I will look to reproduce the issue over the weekend or early next week and log a bug with what you provided in your earlier email.
Best
Lance
>
> D.
>
> On Fri, Nov 27, 2020 at 8:37 PM Lance Andersen <LANCE.ANDERSEN at oracle.com <mailto:LANCE.ANDERSEN at oracle.com>> wrote:
> Hi Dawid,
>
> If you believe you have a a fix, please submit a patch along with a JTREG test case. Ideally the test case would create zip file as part of the test.
>
> Best
> Lance
>
>> On Nov 27, 2020, at 7:37 AM, Dawid Weiss <dawid.weiss at gmail.com <mailto:dawid.weiss at gmail.com>> wrote:
>>
>> Just for the archives - I'm not sure if this ended up being filed to
>> the bug system - the repro below demonstrates the bug on all JDKs up
>> to the newest one.
>>
>> # create a single random file of 250 megabytes
>> head -c 250M < /dev/urandom > rnd.bin
>> # create a bunch of hardlinks to the same file.
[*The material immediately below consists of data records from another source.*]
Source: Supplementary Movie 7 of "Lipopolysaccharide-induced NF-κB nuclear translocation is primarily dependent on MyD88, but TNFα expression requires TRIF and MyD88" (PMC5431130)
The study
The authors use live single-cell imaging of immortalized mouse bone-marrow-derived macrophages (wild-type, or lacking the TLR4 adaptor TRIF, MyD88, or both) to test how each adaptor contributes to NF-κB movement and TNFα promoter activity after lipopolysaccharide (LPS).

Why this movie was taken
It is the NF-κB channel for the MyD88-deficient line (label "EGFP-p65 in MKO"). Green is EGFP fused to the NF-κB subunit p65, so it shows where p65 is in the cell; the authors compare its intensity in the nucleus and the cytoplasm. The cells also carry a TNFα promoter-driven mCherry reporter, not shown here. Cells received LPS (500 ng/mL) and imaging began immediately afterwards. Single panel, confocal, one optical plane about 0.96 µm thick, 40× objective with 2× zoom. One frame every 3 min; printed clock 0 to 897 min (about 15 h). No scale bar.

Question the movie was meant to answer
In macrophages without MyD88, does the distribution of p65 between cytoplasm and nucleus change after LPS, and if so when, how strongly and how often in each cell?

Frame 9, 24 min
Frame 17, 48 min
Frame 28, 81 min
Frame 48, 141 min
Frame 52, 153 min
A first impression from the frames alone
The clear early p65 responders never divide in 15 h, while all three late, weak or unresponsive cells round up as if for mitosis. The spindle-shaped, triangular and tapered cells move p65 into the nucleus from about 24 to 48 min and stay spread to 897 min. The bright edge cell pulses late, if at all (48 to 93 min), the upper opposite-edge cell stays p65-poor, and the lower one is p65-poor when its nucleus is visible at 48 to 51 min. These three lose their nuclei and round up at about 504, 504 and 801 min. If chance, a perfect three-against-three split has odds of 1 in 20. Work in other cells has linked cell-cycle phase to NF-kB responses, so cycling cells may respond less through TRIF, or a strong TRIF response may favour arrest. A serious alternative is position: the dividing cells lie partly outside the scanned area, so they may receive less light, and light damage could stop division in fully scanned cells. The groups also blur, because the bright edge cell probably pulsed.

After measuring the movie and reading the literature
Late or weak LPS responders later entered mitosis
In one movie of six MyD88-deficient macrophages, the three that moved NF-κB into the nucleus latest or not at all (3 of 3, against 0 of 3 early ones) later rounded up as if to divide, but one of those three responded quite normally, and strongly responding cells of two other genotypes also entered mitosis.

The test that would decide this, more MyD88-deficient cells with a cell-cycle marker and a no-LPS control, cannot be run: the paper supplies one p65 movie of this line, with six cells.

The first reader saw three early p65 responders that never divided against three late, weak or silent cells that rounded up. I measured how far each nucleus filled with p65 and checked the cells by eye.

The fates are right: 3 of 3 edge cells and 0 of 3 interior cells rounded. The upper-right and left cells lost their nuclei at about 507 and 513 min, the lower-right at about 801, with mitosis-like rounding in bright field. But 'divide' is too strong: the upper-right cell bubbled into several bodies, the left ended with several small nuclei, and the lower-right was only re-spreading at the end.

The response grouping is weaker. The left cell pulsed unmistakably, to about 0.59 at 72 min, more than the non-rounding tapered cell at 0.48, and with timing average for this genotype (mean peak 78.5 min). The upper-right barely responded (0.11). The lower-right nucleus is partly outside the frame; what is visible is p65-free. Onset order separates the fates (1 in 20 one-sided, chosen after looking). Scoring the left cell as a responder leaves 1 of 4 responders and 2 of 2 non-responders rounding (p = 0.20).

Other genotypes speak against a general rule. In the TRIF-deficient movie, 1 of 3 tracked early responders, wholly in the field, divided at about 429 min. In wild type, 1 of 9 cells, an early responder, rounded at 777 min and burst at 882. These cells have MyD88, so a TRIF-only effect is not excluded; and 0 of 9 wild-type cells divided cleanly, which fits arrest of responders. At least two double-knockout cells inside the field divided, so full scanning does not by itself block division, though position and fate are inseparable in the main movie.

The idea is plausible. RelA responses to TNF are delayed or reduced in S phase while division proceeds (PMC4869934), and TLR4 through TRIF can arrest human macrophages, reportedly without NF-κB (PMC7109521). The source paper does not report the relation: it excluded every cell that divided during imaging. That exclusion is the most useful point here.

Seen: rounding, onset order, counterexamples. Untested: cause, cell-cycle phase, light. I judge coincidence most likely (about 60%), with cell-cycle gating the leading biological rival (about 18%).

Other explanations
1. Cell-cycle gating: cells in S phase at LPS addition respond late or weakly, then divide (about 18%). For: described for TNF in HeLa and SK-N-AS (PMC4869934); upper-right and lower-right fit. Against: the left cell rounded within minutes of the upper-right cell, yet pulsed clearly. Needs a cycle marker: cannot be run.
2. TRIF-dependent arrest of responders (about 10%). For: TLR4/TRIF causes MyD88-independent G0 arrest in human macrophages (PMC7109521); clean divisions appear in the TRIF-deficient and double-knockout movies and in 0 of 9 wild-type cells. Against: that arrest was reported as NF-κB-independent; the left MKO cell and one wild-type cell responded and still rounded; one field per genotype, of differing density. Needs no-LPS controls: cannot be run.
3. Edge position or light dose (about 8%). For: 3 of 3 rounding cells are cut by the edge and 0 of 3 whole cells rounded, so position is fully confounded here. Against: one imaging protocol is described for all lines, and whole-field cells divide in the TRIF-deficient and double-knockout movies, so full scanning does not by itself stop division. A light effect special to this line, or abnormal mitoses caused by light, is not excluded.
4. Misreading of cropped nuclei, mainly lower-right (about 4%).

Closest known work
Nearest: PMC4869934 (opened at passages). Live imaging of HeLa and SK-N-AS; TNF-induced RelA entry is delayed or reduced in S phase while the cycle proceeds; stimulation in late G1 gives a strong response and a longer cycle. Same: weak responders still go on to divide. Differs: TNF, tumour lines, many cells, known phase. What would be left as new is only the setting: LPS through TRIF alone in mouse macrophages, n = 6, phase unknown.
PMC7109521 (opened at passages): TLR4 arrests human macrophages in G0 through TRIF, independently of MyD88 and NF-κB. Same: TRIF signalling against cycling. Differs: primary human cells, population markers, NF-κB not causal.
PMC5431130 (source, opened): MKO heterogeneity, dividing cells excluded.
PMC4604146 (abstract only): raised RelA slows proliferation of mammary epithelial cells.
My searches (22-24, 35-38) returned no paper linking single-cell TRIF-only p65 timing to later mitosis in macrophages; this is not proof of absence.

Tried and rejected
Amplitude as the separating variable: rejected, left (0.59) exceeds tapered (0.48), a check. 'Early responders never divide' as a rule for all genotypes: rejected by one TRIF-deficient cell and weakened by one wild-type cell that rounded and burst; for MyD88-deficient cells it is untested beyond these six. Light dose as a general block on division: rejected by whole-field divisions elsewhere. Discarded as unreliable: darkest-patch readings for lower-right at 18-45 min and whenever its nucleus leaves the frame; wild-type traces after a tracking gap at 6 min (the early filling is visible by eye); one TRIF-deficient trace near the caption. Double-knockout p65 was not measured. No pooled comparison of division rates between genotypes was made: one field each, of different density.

>> for i in `seq -w 1 25`; do ln rnd.bin rnd-$i.bin; done
>> # create a zip archive exceeding 4gb (in stored mode so that it's faster)
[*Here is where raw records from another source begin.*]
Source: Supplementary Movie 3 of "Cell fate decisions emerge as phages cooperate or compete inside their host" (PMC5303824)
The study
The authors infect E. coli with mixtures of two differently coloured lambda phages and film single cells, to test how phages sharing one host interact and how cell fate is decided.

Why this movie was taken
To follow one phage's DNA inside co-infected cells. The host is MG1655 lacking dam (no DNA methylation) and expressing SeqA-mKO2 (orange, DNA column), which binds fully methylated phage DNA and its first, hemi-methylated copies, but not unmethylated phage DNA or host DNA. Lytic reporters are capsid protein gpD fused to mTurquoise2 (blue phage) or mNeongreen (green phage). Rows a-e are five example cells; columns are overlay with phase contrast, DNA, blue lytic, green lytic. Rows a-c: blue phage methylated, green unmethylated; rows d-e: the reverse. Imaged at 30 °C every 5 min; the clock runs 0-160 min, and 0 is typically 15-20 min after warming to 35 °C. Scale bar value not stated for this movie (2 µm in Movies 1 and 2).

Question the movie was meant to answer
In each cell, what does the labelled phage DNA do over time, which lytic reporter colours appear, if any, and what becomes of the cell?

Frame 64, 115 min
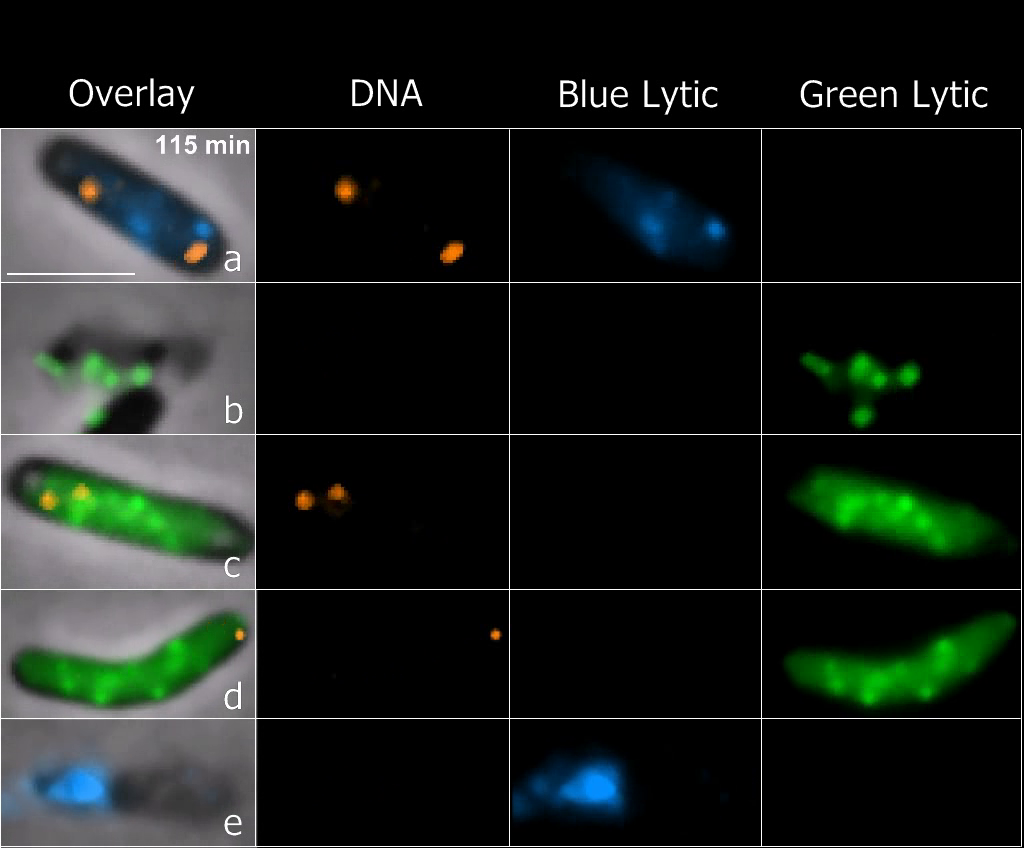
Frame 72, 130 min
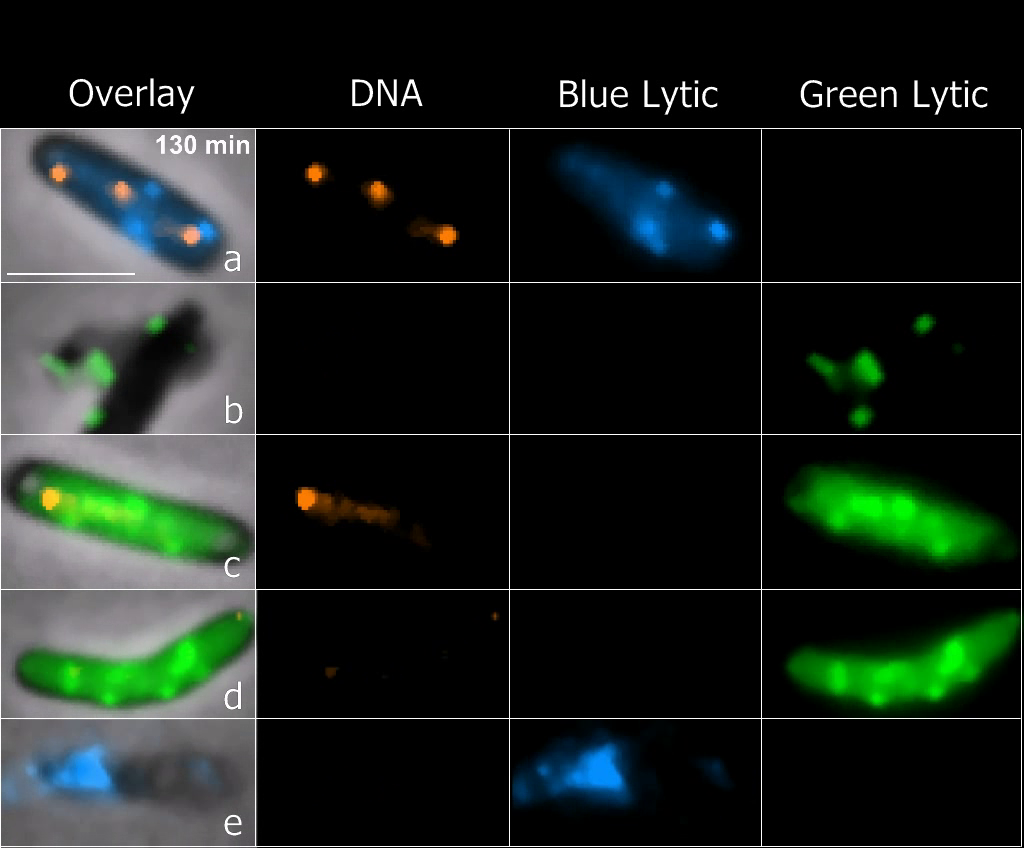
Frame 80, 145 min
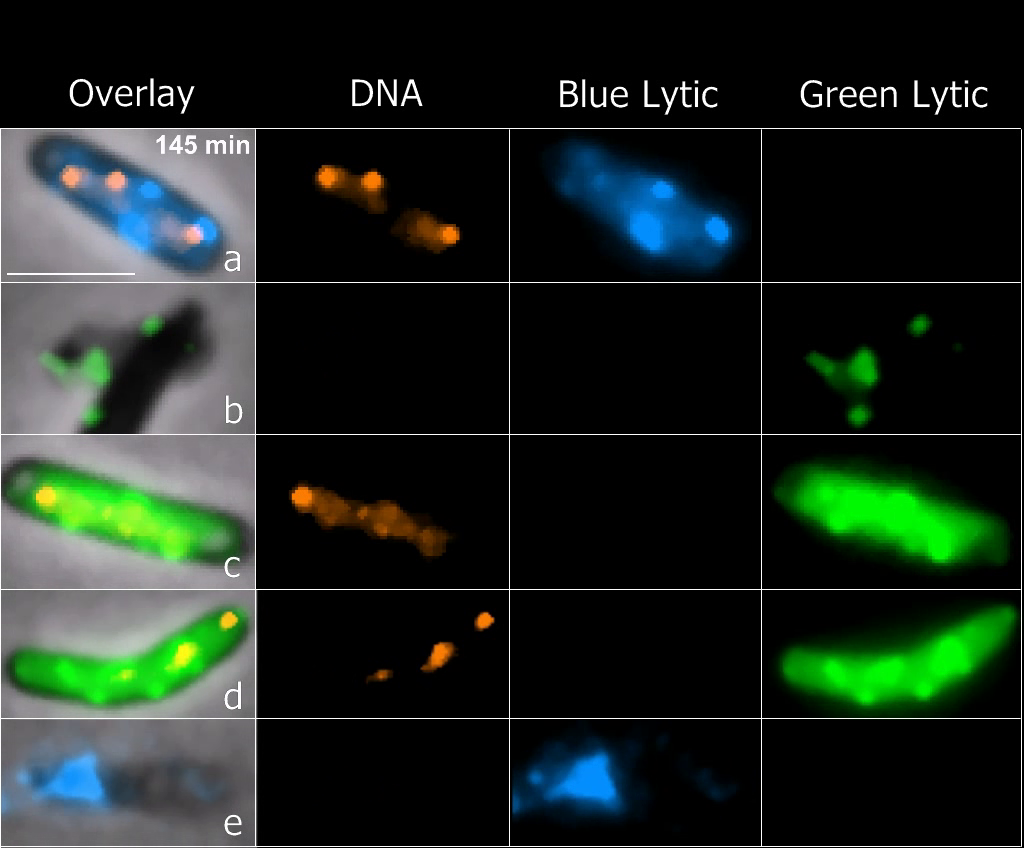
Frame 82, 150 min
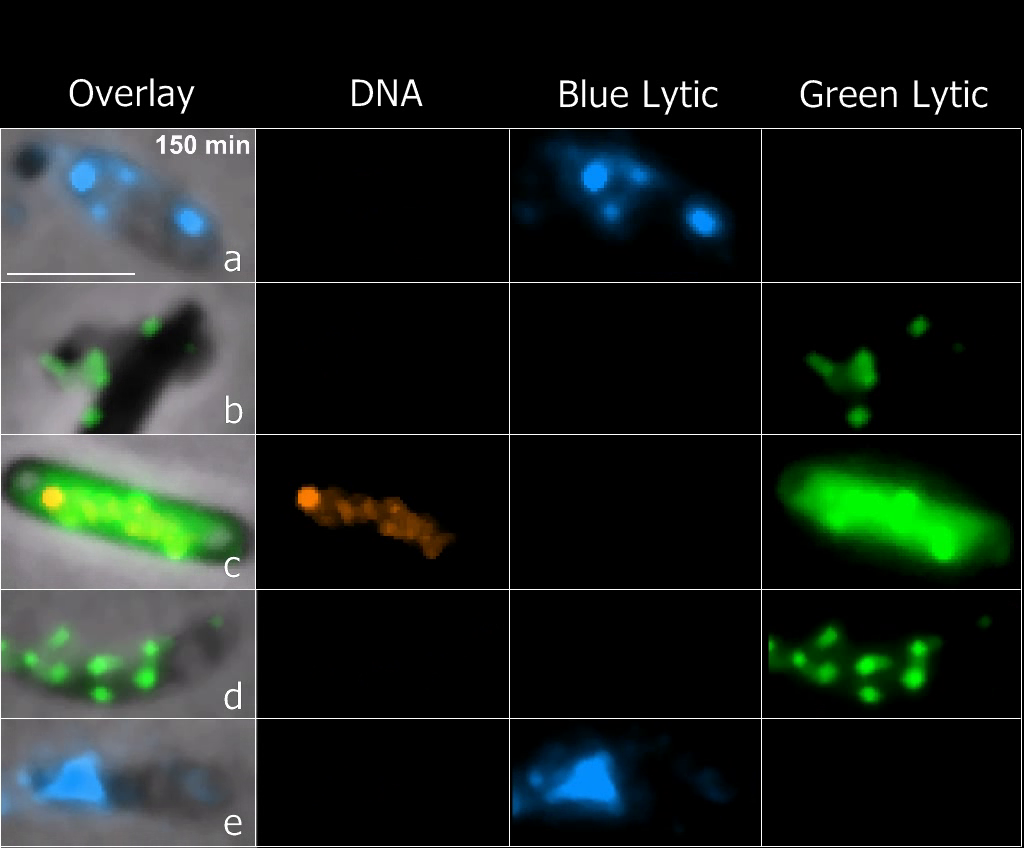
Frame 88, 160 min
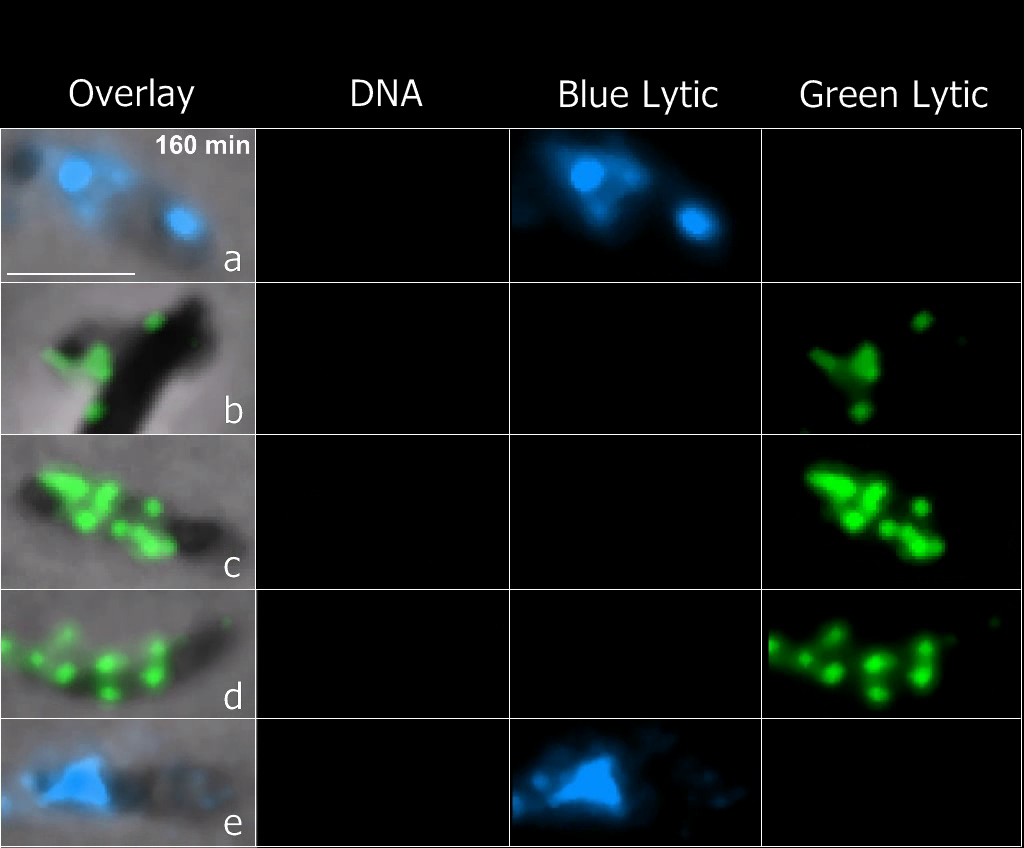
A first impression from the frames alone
Late streak and haze in the mKO2 channel begin at nearly the same clock time in three hosts and spread along the cell interior. Seen: in c a dim patch at 120 min becomes a streak that starts by the polar foci and fills most of the cell body by 155 min; a gains a strand by 125 min; d gains a chain of spots at 135-145 min, several over gpD patches. All of it disappears at lysis. Known: without Dam, labelled strands cannot multiply. Bleed-through fits poorly, because saturated gpD clumps after lysis and equally bright gpD in b give none. Inference: either cI-mKO2 from blue phage, so lysogenic output inside lytic hosts, or SeqA coating abundant unmethylated phage DNA. In d the blue phage is the otherwise unseen partner, so a cI-mKO2 reading would be the only sign that it is there. Similar start times in hosts with different gpD onsets (60 and 75 min) hint at a shared clock, such as fluorophore maturation, rather than a stage of capsid production.

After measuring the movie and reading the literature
Late orange haze may report dormancy, not DNA
In three of five virus-infected bacteria, the orange channel meant to mark viral DNA gains a spreading glow before the cell bursts; in one cell the likeliest source is an orange dormancy reporter carried by one virus, and in the other two the source cannot be settled from the films.

Lambda-infected reporter cells should show orange only where SeqA-mKO2 sits on methylated phage DNA. The late haze is nevertheless there, in 3 of 5 cells and in all 3 still intact after 115 min. Orange area reaches 3863 pixels in a, 5870 in c and 1561 in d, and is gone at lysis. It starts at about 125, 115-120 and 130-135 min: a streak in c, joined blobs in a, patches in d. Cells b and e lysed at 95 and 105 min and test nothing.

The decisive test, the same infection without one of the two mKO2 sources, is in no movie, so the cause is inferred.

Three sources can feed the channel. The first is the blue phage's lysogenic reporter, cI-mKO2, with the same fluorophore, an overlap the paper states and labels in Movie 5. In Movie 4b, an ordinary host without SeqA-mKO2, yellow begins as patches, becomes a beaded streak, nearly fills the cell and vanishes at lysis. Cell a resembles it, so beading is no evidence of DNA binding. Cells a, c and d lyse at 150-160 min, near the published 147-151 for mixed voting.

Several results cut against this. Mixed voting is 14% of lytic cells in the paper (67/481), too few to expect in 3 of 5. Movie 4b itself lysed at about 122 min, and its yellow started earlier. Movie 4a's yellow correlates positively with capsid signal, so avoidance is no signature.

The second source is SeqA-mKO2. The host's nucleoid-like background, clipped to black here, is visible in Supp. Fig. 8a-c; a rise past the clip level would look like onset. Nothing here excludes it.

The third is green crosstalk, about 6%, uncorrected in displayed images. Cell a has no green. At equal unsaturated green, b reads 0 and c 13-28, but d's haze lies almost entirely over near-saturated green. Movie 4c shows no yellow under saturated green, though at half the yellow exposure.

Commitment: cI-mKO2 is the main source in a (about 60%), leads in c (about 45%) and is not favoured in d (about 25%). A shared clock is not supported.

The paper reports mixed voting but not this haze; Fig. 5d and Supp. Fig. 8d skip its interval for c and d. Nearest other work is PMC5300877, on integration before lysis. What remains new is cell c: the 'dominated' phage may be voting rather than silent. That is one cell and untested. The safe conclusion is that late diffuse orange in this movie should not be read as phage DNA without a control.

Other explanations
1. SeqA-mKO2 background or redistribution rising past the clip level: about 35% in a, 30% in c, 30% in d. For: reporter cells have a nucleoid-like orange background in Supp. Fig. 8a-c at softer contrast, and Supp. Fig. 8c shows faint interior orange in a blue-lytic cell at 120 min with no labelled phage DNA; a general cause would fit 3 of 3 late cells. Against: peak sums exceed any earlier sum 2.2-7 fold while foci persist, although SeqA below the clip level is unmeasured; Supp. Fig. 8a lytic cells infected with unmethylated phage show no foci, but only to 95 min. Coating of unmethylated phage DNA is untested.
2. Green-to-yellow crosstalk as main source: 0 in a (no green), about 25% in c, 45% in d. For: about 6% crosstalk by the authors' measure, displayed images uncorrected; yellow exposure 200 ms here against 100 ms in ordinary movies; c and d haze lies over bright green, and in d nearly all of it where green is near saturation. Against: at equal unsaturated green b reads 0 and c 13-28; Movie 4c saturated green gives 0.0-0.1 in yellow, though at the shorter exposure and without a SeqA pedestal; saturated lysed clumps read 0, though the pedestal is lost at lysis. Display saturation prevents a decisive test.
3. Shared maturation clock: not supported as stated. Onsets here 115-135 min; elsewhere about 82-87 (4b), 107 (4a), 57-72 (5b), 147-162 (5a). The authors quote a 72 min half-time for mKO2 at 37 C, so slow maturation may delay the signal.
4. Display, focus or splice artefact: under 5%; the haze grows over several independent time points. Clipping does shape its apparent onset and beading.

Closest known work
PMC5303824 (source, opened): nearest. Same mixed voting, same shared fluorophore, same patchy yellow in lytic cells. Left as new: the haze in Movie 3 itself, and, if it is cI-mKO2, cell c, whose green-only lysis with the blue phage's yellow does not fit the paper's stated mixed-vote classes.
PMC5300877 (opened, passages): nearest other paper. dam- SeqA-YFP cells with 'lyso-lysis', labelled phage DNA colocalising with attB before lysis. Same idea of lysogenic acts in lytic cells; readout is integration, and no late haze appears in the passages read.
PMC7393140 (opened, passages): same group; seqA-mKO2 dam- host, and D-mNeongreen/cI-mKO2 phage. Diffuse SeqA in uninfected cells, separate phage compartments; no late haze in the passages read.
PMC4204900 (search abstract only, not opened): SeqA-YFP relocalisation in the normal cell cycle; a different situation.

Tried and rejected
Bleed-through as sole cause: rejected in a, unlikely in c, still open in d. Beaded shape as proof of DNA binding: rejected, because Movie 4b has it without SeqA-mKO2. Avoidance of gpD as a mark of cI-mKO2: rejected, because Movie 4a correlates positively. Late lysis as independent support: downgraded, because Movie 4b lysed at about 122 min and early-lysing cells cannot show late haze. Shared clock: rejected as stated. Checks failed and were rerun; the last block of a check ran out of memory, but the same Movie 3 shape measures are in a check. Searches for SeqA coating unmethylated DNA or for late haze found nothing direct.

>> zip -0 archive.zip rnd*.bin
>> # show the content of the archive - for all entries beyond 4gb this should
>> # show extra data blocks like below (note the order of extra data
>> blocks - this is important).
>> #
>> # The central-directory extra field contains:
>> # - A subfield with ID 0x5455 (universal time) and 5 data bytes.
>> # The local extra field has UTC/GMT modification/access times.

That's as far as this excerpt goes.